Plus more bicycles is almost always the right answer.

It's mostly been a good experience. The sheer fitness of purpose that a road bike exudes makes it a joy to ride. It is one of the few things I own where it's hard to imagine something better suited to the task at hand. And it shows in the ease with which you can cover the miles. On the mountain bike 30 miles on the road seemed like a pretty decent ride whereas now if I get home and I've done less than 30 miles then I feel a bit let down. I find myself adding in extra loops to rides partly to prolong the ride and partly as I often find the ride's taken less time than I expected so I have the time to go further.

What's also noticeable is that after a couple of hours on the road you don't feel as tired. It's simply much less effort to get the thing going and to keep it going.

The bad is that hills hurt. As soon as the road gets anything like reasonably steep I really begin to suffer. Years of having a mountain bike have acclimatised me the the idea that you always have a lower gear. This is not the case on a road bike. You run out of lower gears alarmingly quickly and after that it's all suffering and brute strength to get yourself to the top. I imagine this is doing wonders for my fitness but it doesn't make it any more pleasant.

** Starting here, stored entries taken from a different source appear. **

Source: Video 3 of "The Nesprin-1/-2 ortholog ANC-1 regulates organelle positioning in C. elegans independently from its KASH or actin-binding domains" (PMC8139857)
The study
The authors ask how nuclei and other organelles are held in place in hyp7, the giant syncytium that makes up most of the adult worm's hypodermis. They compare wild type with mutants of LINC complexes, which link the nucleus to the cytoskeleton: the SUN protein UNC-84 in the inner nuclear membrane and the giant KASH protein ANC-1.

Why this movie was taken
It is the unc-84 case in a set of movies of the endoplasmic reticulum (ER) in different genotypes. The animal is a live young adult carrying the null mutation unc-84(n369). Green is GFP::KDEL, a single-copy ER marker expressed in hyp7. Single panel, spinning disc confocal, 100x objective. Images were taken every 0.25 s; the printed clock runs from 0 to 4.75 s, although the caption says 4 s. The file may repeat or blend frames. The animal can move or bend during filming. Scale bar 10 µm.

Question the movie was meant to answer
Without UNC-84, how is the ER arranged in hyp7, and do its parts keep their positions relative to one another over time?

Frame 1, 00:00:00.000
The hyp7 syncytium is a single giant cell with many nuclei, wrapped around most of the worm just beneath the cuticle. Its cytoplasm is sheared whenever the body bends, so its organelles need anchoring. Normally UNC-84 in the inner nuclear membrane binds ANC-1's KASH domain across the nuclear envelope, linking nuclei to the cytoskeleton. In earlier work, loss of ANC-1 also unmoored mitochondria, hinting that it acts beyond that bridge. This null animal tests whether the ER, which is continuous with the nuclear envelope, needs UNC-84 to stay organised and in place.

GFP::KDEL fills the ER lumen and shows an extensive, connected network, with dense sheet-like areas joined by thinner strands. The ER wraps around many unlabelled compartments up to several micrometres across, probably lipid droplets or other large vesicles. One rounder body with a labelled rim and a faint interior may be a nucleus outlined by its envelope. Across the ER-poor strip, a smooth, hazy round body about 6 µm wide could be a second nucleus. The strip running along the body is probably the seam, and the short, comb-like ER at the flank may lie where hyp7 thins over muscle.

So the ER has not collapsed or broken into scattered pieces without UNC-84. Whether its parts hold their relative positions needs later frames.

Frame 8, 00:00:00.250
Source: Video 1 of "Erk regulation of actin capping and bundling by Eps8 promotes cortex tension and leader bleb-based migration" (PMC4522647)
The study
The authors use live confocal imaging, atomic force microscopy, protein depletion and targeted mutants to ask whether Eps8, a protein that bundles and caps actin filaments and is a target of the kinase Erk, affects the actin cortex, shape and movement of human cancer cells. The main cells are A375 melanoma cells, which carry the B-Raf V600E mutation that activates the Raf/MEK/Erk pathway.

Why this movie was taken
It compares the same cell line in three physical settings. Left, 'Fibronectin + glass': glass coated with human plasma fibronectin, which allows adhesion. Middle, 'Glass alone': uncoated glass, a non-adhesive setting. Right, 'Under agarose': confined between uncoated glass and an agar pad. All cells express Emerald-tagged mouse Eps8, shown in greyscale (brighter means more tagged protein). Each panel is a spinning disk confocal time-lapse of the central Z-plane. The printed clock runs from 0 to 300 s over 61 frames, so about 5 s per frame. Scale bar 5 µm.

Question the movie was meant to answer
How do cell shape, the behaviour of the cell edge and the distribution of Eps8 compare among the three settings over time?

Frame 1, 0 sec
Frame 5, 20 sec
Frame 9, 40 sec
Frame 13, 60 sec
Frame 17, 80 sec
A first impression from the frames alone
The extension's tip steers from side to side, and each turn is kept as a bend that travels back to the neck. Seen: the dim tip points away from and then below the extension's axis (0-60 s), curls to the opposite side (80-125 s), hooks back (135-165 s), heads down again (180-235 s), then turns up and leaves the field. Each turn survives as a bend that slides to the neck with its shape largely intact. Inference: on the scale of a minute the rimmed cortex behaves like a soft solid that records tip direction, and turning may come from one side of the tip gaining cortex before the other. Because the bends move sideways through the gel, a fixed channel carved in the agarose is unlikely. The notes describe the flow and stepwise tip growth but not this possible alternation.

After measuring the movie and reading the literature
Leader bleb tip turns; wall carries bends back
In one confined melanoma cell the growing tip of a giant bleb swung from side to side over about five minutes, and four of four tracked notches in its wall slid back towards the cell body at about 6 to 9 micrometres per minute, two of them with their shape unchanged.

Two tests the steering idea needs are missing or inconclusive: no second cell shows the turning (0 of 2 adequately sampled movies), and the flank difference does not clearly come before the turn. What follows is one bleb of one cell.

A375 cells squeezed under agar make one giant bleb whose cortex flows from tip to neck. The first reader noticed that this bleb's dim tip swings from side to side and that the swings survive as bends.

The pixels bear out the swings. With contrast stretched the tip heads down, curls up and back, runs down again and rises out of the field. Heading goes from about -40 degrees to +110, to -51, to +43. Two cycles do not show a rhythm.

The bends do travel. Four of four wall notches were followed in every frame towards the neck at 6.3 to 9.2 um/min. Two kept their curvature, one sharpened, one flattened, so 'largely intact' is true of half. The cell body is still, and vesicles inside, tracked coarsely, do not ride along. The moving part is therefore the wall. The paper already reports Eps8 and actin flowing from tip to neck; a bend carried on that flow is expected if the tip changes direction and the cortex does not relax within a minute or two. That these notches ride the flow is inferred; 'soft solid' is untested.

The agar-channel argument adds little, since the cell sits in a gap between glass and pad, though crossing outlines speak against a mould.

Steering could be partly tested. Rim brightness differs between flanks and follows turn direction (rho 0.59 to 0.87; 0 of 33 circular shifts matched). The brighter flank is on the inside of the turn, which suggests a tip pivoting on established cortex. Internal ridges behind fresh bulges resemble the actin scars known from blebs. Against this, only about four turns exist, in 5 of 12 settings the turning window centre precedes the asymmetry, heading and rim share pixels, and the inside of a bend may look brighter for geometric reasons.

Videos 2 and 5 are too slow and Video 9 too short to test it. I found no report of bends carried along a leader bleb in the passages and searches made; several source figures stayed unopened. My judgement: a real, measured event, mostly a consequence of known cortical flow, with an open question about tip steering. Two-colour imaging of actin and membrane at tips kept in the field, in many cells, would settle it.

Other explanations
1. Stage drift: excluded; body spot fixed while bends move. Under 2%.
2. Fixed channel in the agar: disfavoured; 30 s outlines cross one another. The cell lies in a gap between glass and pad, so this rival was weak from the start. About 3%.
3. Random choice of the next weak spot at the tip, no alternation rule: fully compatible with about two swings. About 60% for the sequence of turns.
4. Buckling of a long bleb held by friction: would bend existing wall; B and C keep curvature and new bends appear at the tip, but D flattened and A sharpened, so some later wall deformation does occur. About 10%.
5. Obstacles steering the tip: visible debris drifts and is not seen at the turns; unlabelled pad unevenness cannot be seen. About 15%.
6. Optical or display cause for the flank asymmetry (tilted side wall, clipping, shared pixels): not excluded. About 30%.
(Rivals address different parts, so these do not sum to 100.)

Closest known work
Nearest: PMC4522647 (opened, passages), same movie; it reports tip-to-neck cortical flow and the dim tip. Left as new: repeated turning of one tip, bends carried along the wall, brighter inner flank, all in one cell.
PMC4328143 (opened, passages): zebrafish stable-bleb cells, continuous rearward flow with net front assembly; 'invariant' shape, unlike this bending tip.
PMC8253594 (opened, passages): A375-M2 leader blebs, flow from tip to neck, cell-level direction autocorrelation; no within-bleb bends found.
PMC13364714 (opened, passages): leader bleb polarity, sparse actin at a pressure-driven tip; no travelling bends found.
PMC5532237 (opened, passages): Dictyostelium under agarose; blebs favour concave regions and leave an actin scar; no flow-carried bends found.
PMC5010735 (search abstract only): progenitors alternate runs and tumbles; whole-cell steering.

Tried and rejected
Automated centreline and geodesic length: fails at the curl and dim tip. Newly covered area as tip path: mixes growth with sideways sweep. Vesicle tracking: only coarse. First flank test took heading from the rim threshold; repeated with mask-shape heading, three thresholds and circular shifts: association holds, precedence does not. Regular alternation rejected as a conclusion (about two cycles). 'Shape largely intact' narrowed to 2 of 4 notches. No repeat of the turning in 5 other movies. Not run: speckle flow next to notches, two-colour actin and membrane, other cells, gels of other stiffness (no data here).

On the plus side it does now mean when I'm on the mountain bike most hills seem pretty easy.

A road bike also provides one with an appreciation of how badly maintained many roads are. You do feel all the bumps.

The other bad is that because I bought a low end road bike it came with Shimano Sora Dual Control levers. These are terrible. Normal dual control levers come with the brake lever, which also acts to let you shift up the cassette/chainrings, and behind this a smaller lever behind this to shift down. The brake lever on Sora units functions in the same way but the downshift is via a tiny little release on the side of the unit roughly level with where the brake lever pivot is. This is fine if you are riding on the hoods of the lever: both up and down shifts are equally accessible. If you have your hands on the drops though down shifts are not at all easy to reach. It's an ergonomic disaster. The levers are the only reason I wish I'd spent some more cash and got the next model up. And of course because they are only 8 speed and everything above them is 9 or 10 upgrading would not be cheap.